In some places, the oak forests have been destroyed by human activity, turning them into maquis shrubland. In these areas, the typical maquis species are accompanied by ruderal species such as Centaurea calcitrapa (var. calcitrapa), Crepis vesicaria, Plantago lanceolata, Psorolea bituminosa, Euphorbia amygdaloides (var. amygdaloides), Malva sylvestris, Cirsium italicum, Dactylis glomerata (subspecies hispanica), and Hypericum perforatum. Because of the low tree cover, there is thick growth of grassy plants, and a high diversity of species. The predominant species is Lolium perenne.
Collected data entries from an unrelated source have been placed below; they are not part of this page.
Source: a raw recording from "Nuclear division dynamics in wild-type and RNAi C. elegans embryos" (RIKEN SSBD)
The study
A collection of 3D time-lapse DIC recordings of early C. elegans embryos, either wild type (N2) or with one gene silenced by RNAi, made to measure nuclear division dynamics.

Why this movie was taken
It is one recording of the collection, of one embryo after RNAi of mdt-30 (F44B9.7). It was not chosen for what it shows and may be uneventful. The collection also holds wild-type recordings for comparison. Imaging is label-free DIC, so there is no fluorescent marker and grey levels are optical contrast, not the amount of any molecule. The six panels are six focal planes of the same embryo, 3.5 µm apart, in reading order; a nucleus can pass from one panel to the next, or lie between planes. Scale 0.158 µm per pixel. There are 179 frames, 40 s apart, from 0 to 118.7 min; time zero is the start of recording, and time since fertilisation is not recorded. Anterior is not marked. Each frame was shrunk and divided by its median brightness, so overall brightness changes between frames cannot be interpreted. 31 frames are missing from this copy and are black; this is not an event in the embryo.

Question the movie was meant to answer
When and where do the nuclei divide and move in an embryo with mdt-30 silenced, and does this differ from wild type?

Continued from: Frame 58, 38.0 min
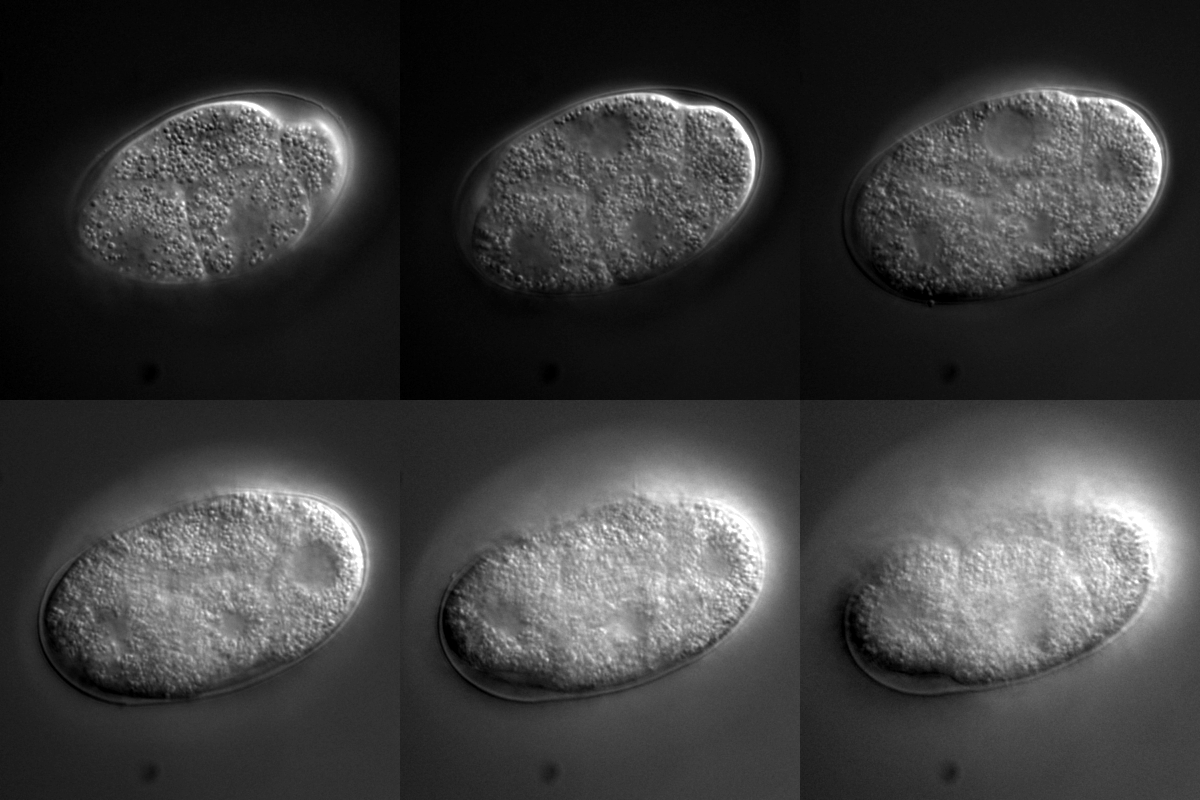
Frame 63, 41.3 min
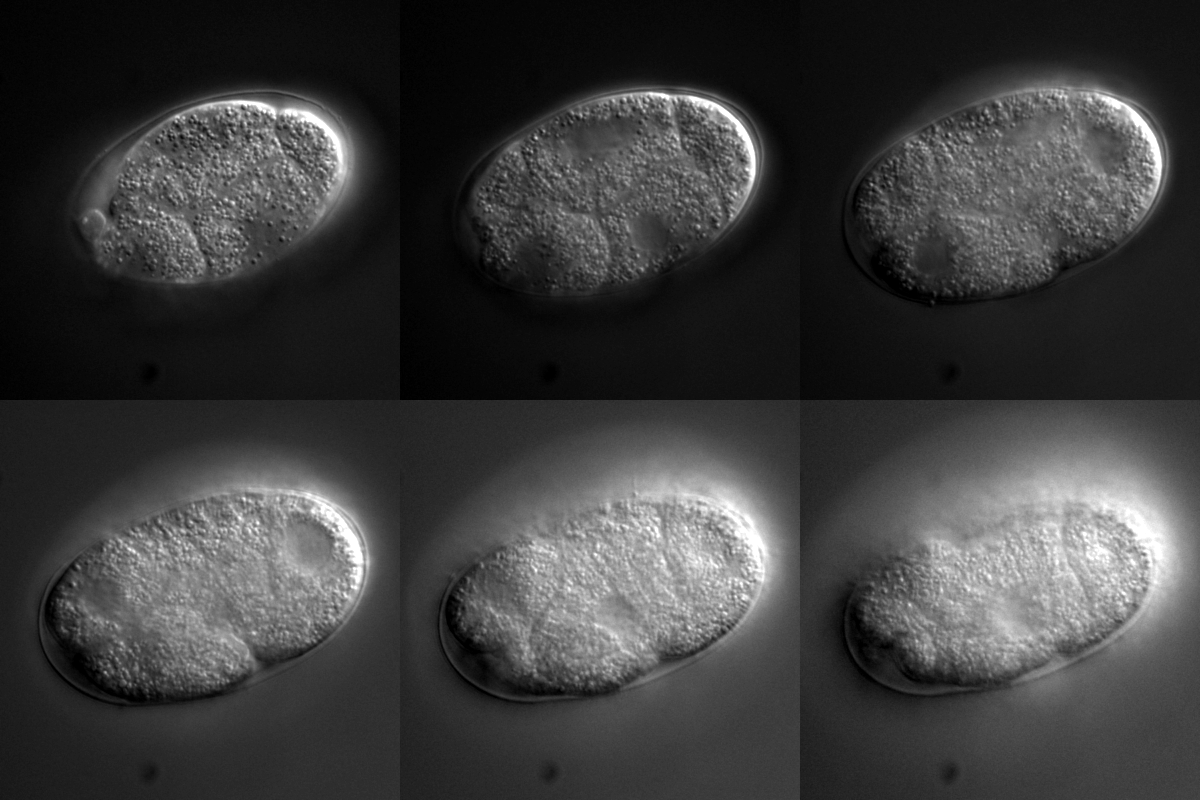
The AB daughters complete cytokinesis, giving the six-cell embryo, while EMS enters mitosis. The shallow and deep siblings now have distinct outlines: boundaries emerge in the deep planes from 38.7 to 40.0 min, and by 41.3 min the dorsal and anterior cells are separated by curved junctions. Smooth areas within these daughters are probably reforming nuclei.

The siblings also shift apart along the long axis. The shallow anterior daughter has withdrawn from the anterior pole, exposing a small round body consistent with the polar body, while its deep sibling fills that end. This strengthens the chiral skew noted earlier, with the deep side probably left. Rounding after division and a new dorsal notch suggest contacts are still rearranging.

EMS's round nucleus loses its outline around 39.3–40.7 min, leaving a flatter smooth area stretched along the embryo's length, probably an assembling spindle. P2's nucleus remains intact. This AB–EMS–P2 order is wild-type-like, with no clear *mdt-30* defect.

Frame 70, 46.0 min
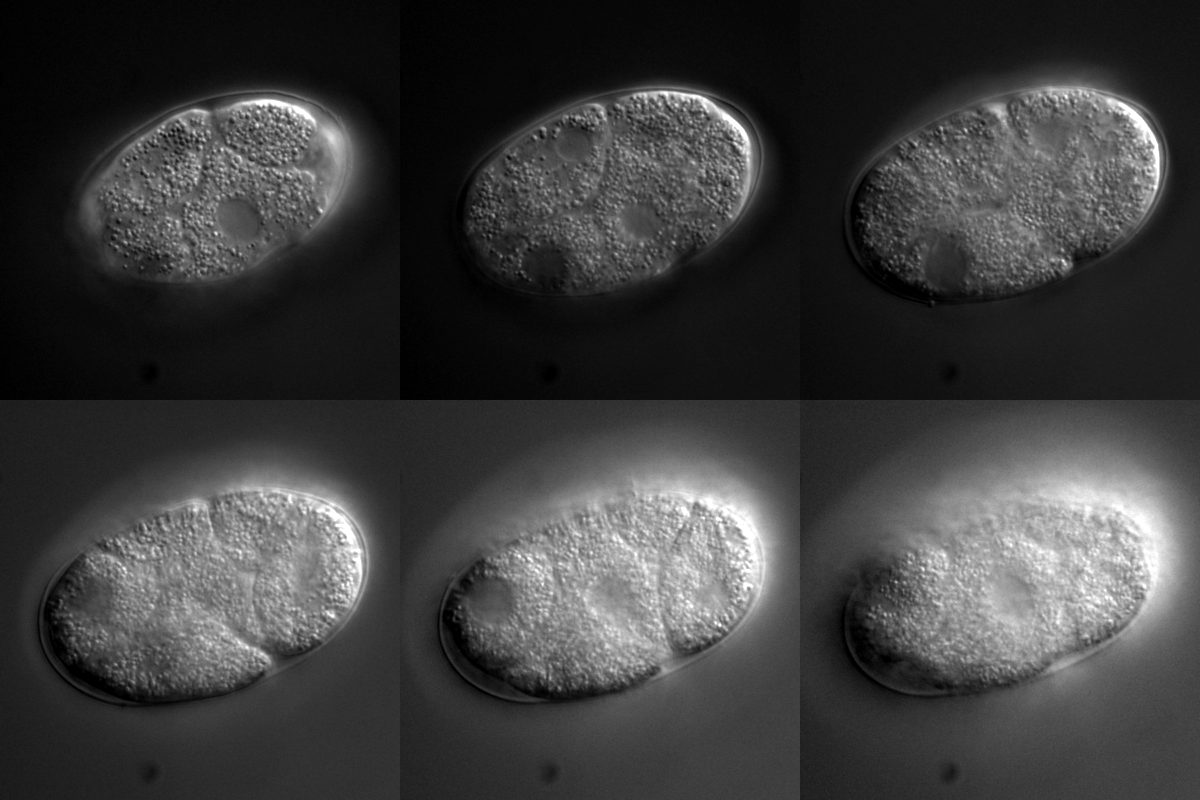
EMS has divided along the embryo's long axis, giving a seven-cell embryo with anterior MS and posterior E. A ventral furrow indents EMS by 42.7 min, deepens by 44.0 min, and becomes a clear boundary by 44.7 min. Round nuclei are visible in both daughters by 46.0 min. In wild type, Wnt and Src signals from P2 orient this spindle and polarise EMS for endoderm fate. The division axis seen here suggests the orientation step worked, but says nothing about fate.

P2 has followed into mitosis. Its nucleus is plain at 42.7 min and loses its outline by about 44.0–44.7 min. A granule-poor, elongated zone remains, probably a spindle; separate daughters are not evident.

The four AB granddaughters have rebuilt large, round nuclei at different depths and remain in interphase.

The AB–EMS–P2 sequence still looks wild-type-like. E may test *mdt-30* more strongly, because in wild type gut specification and E-daughter ingression require zygotic transcription.

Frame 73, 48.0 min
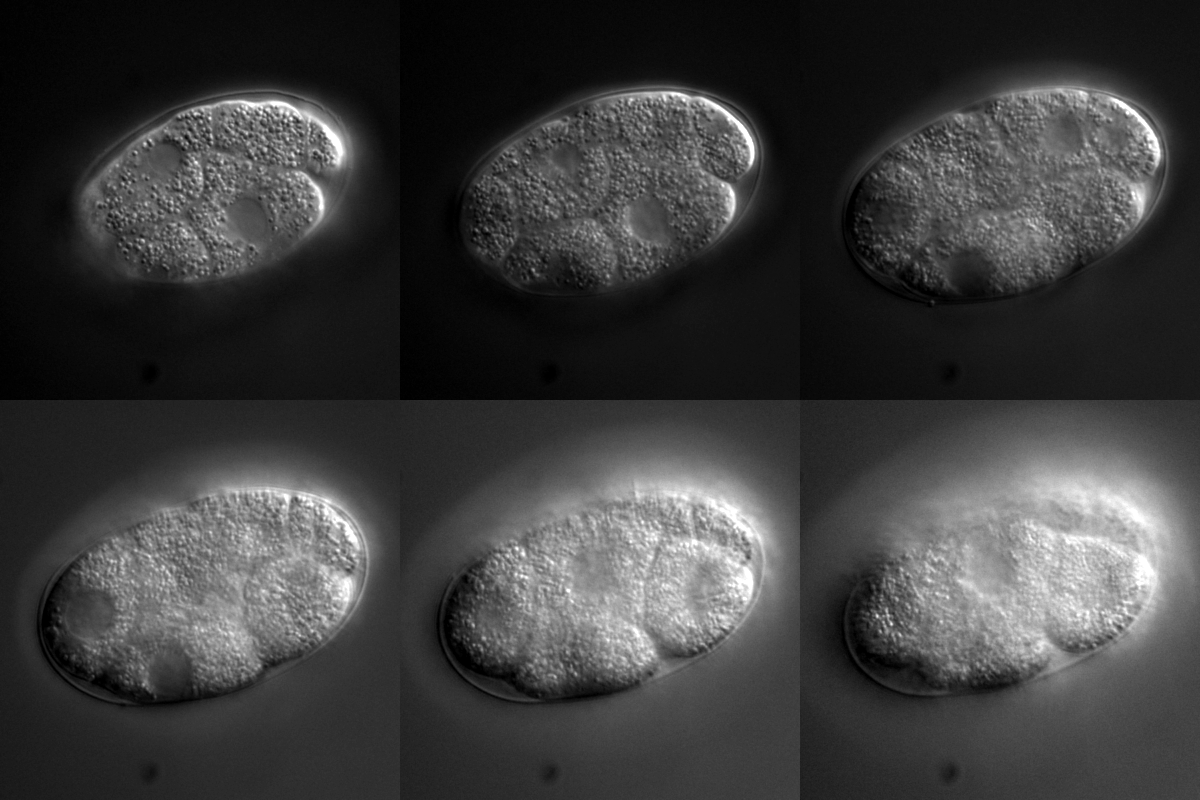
P2 has divided, giving an eight-cell embryo. Its granule-poor mitotic zone lay in the fourth and fifth planes at 46.0 min, when the posterior end was still smooth. By 46.7 min a deep cleft cuts in there through most planes, fast enough to be an actomyosin furrow. A fibrous, granule-poor link crosses the division site in the fourth plane, probably the spindle midzone. The ventral daughter, P3, shares a new straight boundary with E, and its nucleus is just becoming visible beside E's in the third plane at 48.0 min. The dorsal daughter, C, rounds up more deeply, with its nucleus sharpening in the fifth plane. In the shallowest planes the same cleft also parts P3 from ABpr.

On the dorsal side, ABar rounds and bulges outward while its nucleus lies deeper, and MS's nucleus moves up into the shallowest plane. Relaxation after cytokinesis and adhesive remodelling could explain these shifts, as could the start of a turn of the cells around the embryo's long axis.

The AB granddaughters' nuclei remain intact, with no clear mitotic entry. P2 follows EMS by about 4 min, preserving the wild-type-like order.

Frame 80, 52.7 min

==== Hornbeam forests ====
Forests predominated by Carpinus orientalis, the eastern hornbeam, are less common on Mount Ganos than oak forests. Other tree species mixed in include Acer campestre (subspecies campestre), Fraxinus ornus, and Quercus robur (subspecies robur). The tree and shrub cover in these hornbeam forests is extensive, which inhibits growth of herbaceous plants below. The predominant species of this layer is Torilis arvensis. Other species include Anthemis cretica, Cirsium baytopae, Digitalis lanata, Melilotus alba, Onopordum tauricum, and Raphanus rapistrum.

==== Linden forests ====
Locally, there are patches of forest where the main species is Tilia argentea, the silver linden. These grow in brown forest soils on bedrock containing a mixture of sandstone, claystone, and siltstone. The lindens are mixed in with oak, ash, and hornbeam trees. Shrubs include Ligustrum vulgare, Rosa canina, Rubus hirtus, and Smilax excelsa, but their coverage rate is relatively low, allowing herbaceous plants to grow in the understory. The dominant herbaceous plant species is Ranunculus constantinopolitanus; other common species include Anthemis cretica, Brachypodium sylvaticum, Centaurea calcitrapa (var. calcitrapa), Cynosurus echinatus, Euphorbia helioscopia, Geraniaum molle, Hypericum bithynicum, Lolium perenne, Poa trivialis, and Trifolium campestre. Asperula tenella and Cardamine pratensis are more rarely seen.